The remit of the Center will be to coordinate with the already existing IHEU Bio Ethics Network based in Brussels, work with a voluntary network of experts, produce resources for the media, help provide input for the creation of official Humanist positions, undertake a detailed study of the implications of these developments in the context of existing statements on Humanism (manifestoes and declarations), lobby at the UN, and draft and comment on model legislative proposals as part of lobbying activity. The Center will establish working relationships with organizations concerned with bioethics, such as those involved with the Human Genome Project, and their Ethical, Legal, Social Issues (ELSI) programme. IHEU will identify friendly countries and aim to influence policy decisions by lobbying governments – for example countries like Britain, Argentina, Japan, South Korea, Mexico and Russia – which voted against the American proposal to ban cloning. Through its web presence and projected activities the Center will raise the awareness of the ethical implications of the developments relating to the human genome, cloning, and stem cell research.

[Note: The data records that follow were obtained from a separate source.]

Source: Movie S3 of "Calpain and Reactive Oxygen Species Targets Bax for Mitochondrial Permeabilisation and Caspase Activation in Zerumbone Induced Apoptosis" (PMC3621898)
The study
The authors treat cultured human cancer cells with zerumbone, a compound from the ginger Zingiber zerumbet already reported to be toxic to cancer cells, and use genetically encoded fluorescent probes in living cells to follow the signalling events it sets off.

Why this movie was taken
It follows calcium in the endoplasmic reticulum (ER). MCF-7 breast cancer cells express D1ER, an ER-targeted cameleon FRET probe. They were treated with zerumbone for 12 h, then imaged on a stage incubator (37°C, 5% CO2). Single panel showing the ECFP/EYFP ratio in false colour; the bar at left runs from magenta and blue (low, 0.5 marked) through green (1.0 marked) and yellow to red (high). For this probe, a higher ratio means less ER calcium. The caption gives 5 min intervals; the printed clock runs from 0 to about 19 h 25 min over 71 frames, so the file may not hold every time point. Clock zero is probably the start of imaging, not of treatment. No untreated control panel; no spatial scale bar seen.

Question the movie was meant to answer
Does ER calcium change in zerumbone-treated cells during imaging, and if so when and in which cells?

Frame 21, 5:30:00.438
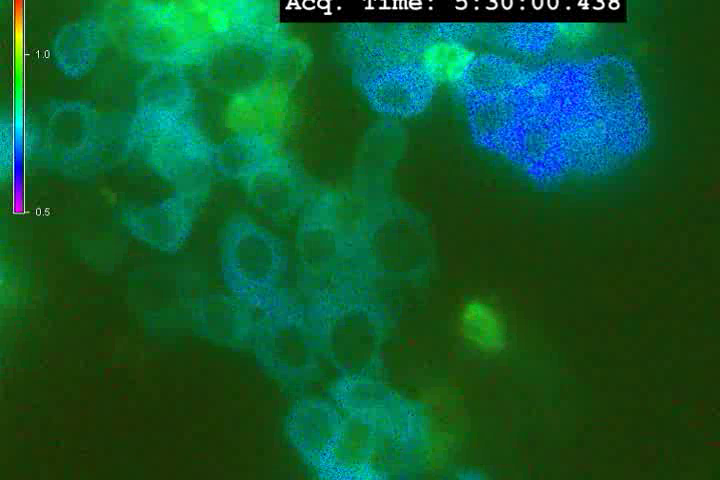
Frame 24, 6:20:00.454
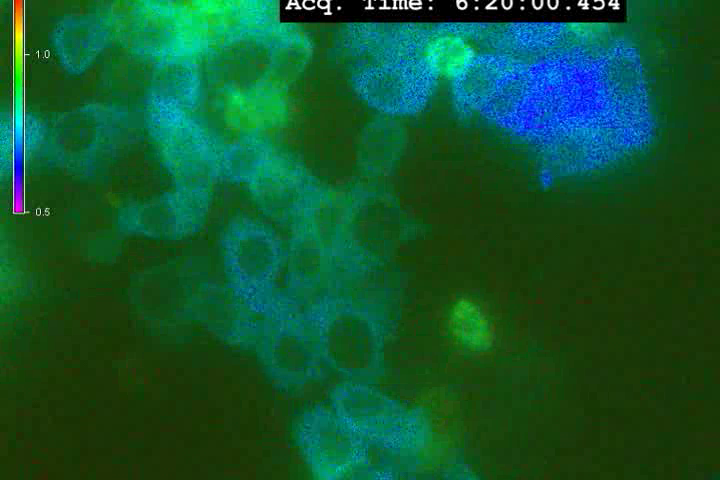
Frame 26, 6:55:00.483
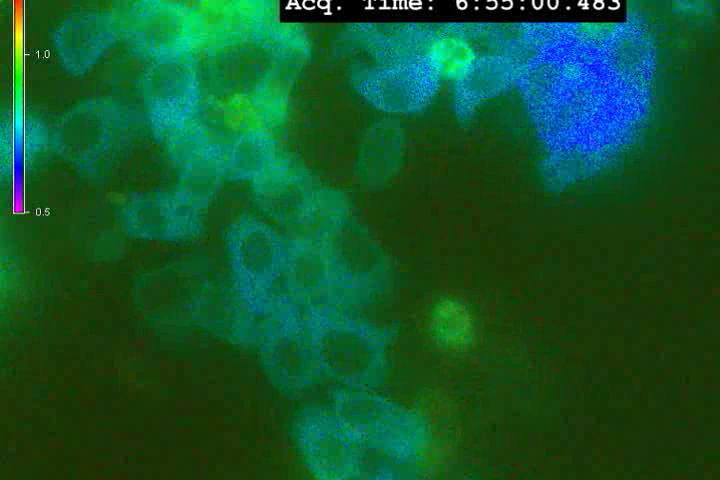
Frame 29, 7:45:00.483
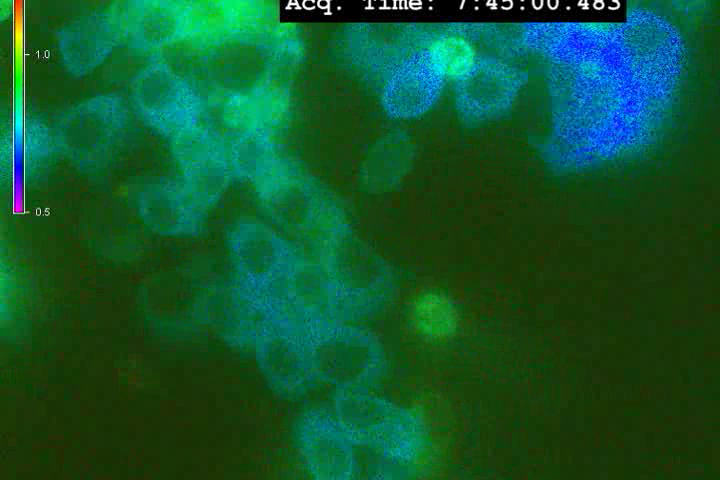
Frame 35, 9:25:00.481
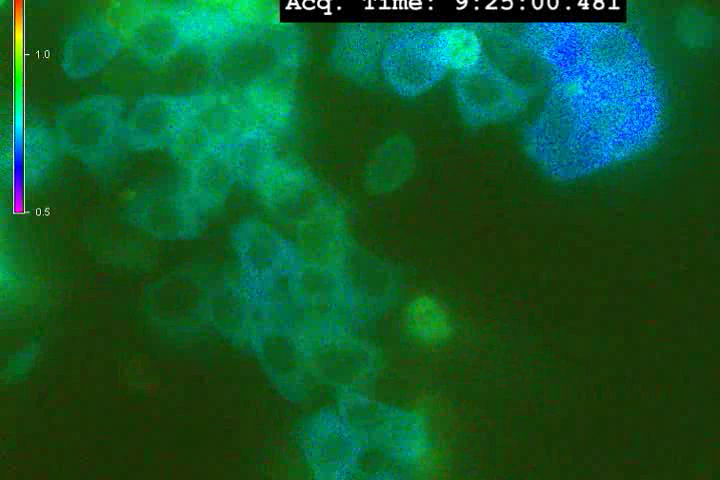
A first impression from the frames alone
A persistent round inclusion raises its own ratio hours before the cluster does and lies near where the high-ratio area later appears. Seen: a small pale spot is already inside the cluster at about 5:00 to 5:30, much earlier than the notes mention it (10:15). It can be followed in most later frames, contrasts more strongly by about 8:50 to 10:15 (near 0.78 against about 0.73 around it), and at 11:40 to 12:10 the cluster's highest-ratio area includes its position. Established: EYFP is quenched by acid, so D1ER in an acidifying compartment would read high without any calcium change. Inference: it could be an engulfed cell fragment, an ER-containing autophagic or lysosomal body, or a swollen ER vacuole. If it is ER-derived, it might be an early local sign of ER stress in the cell that later fails. The spatial coincidence rests on one cluster.

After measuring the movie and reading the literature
One small high-ratio speck in dying cells
One small round speck with a higher calcium-probe ratio than its surroundings travels for about seven hours with one group of drug-treated breast cancer cells; the group's later jump in ratio does not start at the speck, and what the speck is cannot be told from this movie.

The tests that would name this object cannot be run here: the movie gives no separate ECFP and EYFP, no lysosome marker and no depth. What follows rests on one body in one cluster.

The observation stands. A round spot about 12 px wide, with a ratio higher than the cytoplasm around it, can be followed in frames 19-45, about seven hours. Its excess grows from about 0.036 to 0.068, while the ring around it also drifts up, so about half of its absolute rise is shared. Because a peak follower favours high spots, I followed other seeds in the same cluster in the same way: over frames 20-40 none of 10 other end points matched it, and over frames 33-40 one of 21 did, not one that stayed inside the cluster. The spot moves with its neighbours (r=0.93-0.94), so it is attached to or inside the cells.

Dim pixels in this field run high, and the spot is dimmer than its ring in most frames before 41. Yet it exceeds pixels of equal brightness in 27 of 27 frames, and from frame 41 it is no longer dim. A plain hole is disfavoured but not excluded, given display saturation and compression.

The link to the cluster's later jump is weak. Zone medians rise by 0.057-0.069 from frame 40 to 43, only slightly more near the spot. In the first step, 40-41, its surroundings are ordinary: 37% of random sites do as well or better. In the next step, 41-42, they rise more than any random site, and over 40-43 21% of sites match them. The half of the cluster containing the spot ends higher. So the jump does not start there, but with one cluster and unregistered pixels an association can be neither shown nor excluded.

The likeliest identity is a fragment of a dying cell, adhering or engulfed, since rounded high-ratio bodies lie alongside; no uptake is seen. An acidic ER-derived body is next: an ER-lumen cyan/yellow reporter gives such puncta in lysosomes (PMC10136497), and acidifying apoptotic cargo raises a tandem-probe ratio (PMC11024195). A calcium-poor ER patch is less likely, since a continuous lumen should even out.

Fig 5E, the paper's only figure of this experiment, shows 0:10 and 18:10, and the passages read do not mention the spot. The other two movies lack an ER probe. The object is real, single and of unknown nature.

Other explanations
(1) ER-derived acidic body (ER-phagy or autolysosome), about 22%. For: slow rise; an ER-lumen cyan/yellow reporter gives cyan-positive, yellow-negative puncta with LAMP1 (PMC10136497). Against: single, large for an autolysosome, no marker. 
(2) Gap, vacuole or thin spot letting the higher background ratio through, about 18%. For: dimmer than its ring in most of frames 19-40, it lies near a cell boundary, and dim pixels run high (r about -0.85). Against: equal-brightness excess in 27 of 27 frames and no dimness from frame 41. 
(3) Truly calcium-poor ER patch or swollen cisterna, about 10%. For: D1ER would read high; the surrounding area rises most in step 41-42. Against: a continuous lumen should even out over hours (established knowledge); the first step 40-41 does not favour the body. 
(4) Noise, compression or channel shift, about 5%. Against: persistence, co-movement and the peak-following null.

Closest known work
Nearest, PMC10136497 (opened): ER-lumen ss-SRAI-KDEL gives cyan-positive, yellow-negative puncta that overlap LAMP1 in starved cells. Same: a cyan/yellow ER probe reading high in a small body. Differs: an acid-resistant cyan protein, pancreatic cancer cells, lysosome-marked. Left as new: one such-looking body seen with D1ER in a zerumbone-treated MCF-7 cluster, identity unknown. 
PMC11024195 (opened): tandem probe ratio rises as engulfed apoptotic cargo acidifies; mCherry-eGFP, professional phagocytes. 
PMC3485219 (opened): apoptotic-type cargo matures in a non-professional phagocyte; smooth muscle cells, red cells. 
PMC12524069 (opened): MCF7 is entosis-competent, under matrix-deprived conditions. 
PMC3409234 (opened): engulfment in another breast cancer line. 
PMC5038697 (opened): D1ER calibration problems; no such body in the passages read. 
PMC7460339 (abstract only): compact ER inclusions of alpha-synuclein.

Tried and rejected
Jump starting at the body: not supported, first step unremarkable (37% of sites equal or exceed it), though the second step is highest near the body. My earlier statement that the rise was equal everywhere was too strong and is withdrawn. Simple hole: disfavoured. Random noise: rejected by the peak-following null, small sets; the earlier random-site null was not fair to a peak follower. First field census invalid because it missed the known body; the second found it, with 5 of 569 tracks lasting 15 or more frames, but cannot separate bodies from nuclei or gaps, so no frequency is claimed. Other movies have no ER probe.

With targets set for three years and within the limitations of a small Center, the IHEU-Appignani Center for Bioethics will attempt to influence policy decisions related to all aspects of modern biological developments and their ethical implications, and to raise awareness about bioethics in a Humanistic way.

IHEU is also seeking input from its member organizations and other associates as regards the work of the Center. Through its role as the umbrella organization of humanist, rationalist, atheist, ethical, cultural and laique organizations across the globe, IHEU can hopefully help to counter the agenda of the conservative lobby, in the interests of human welfare.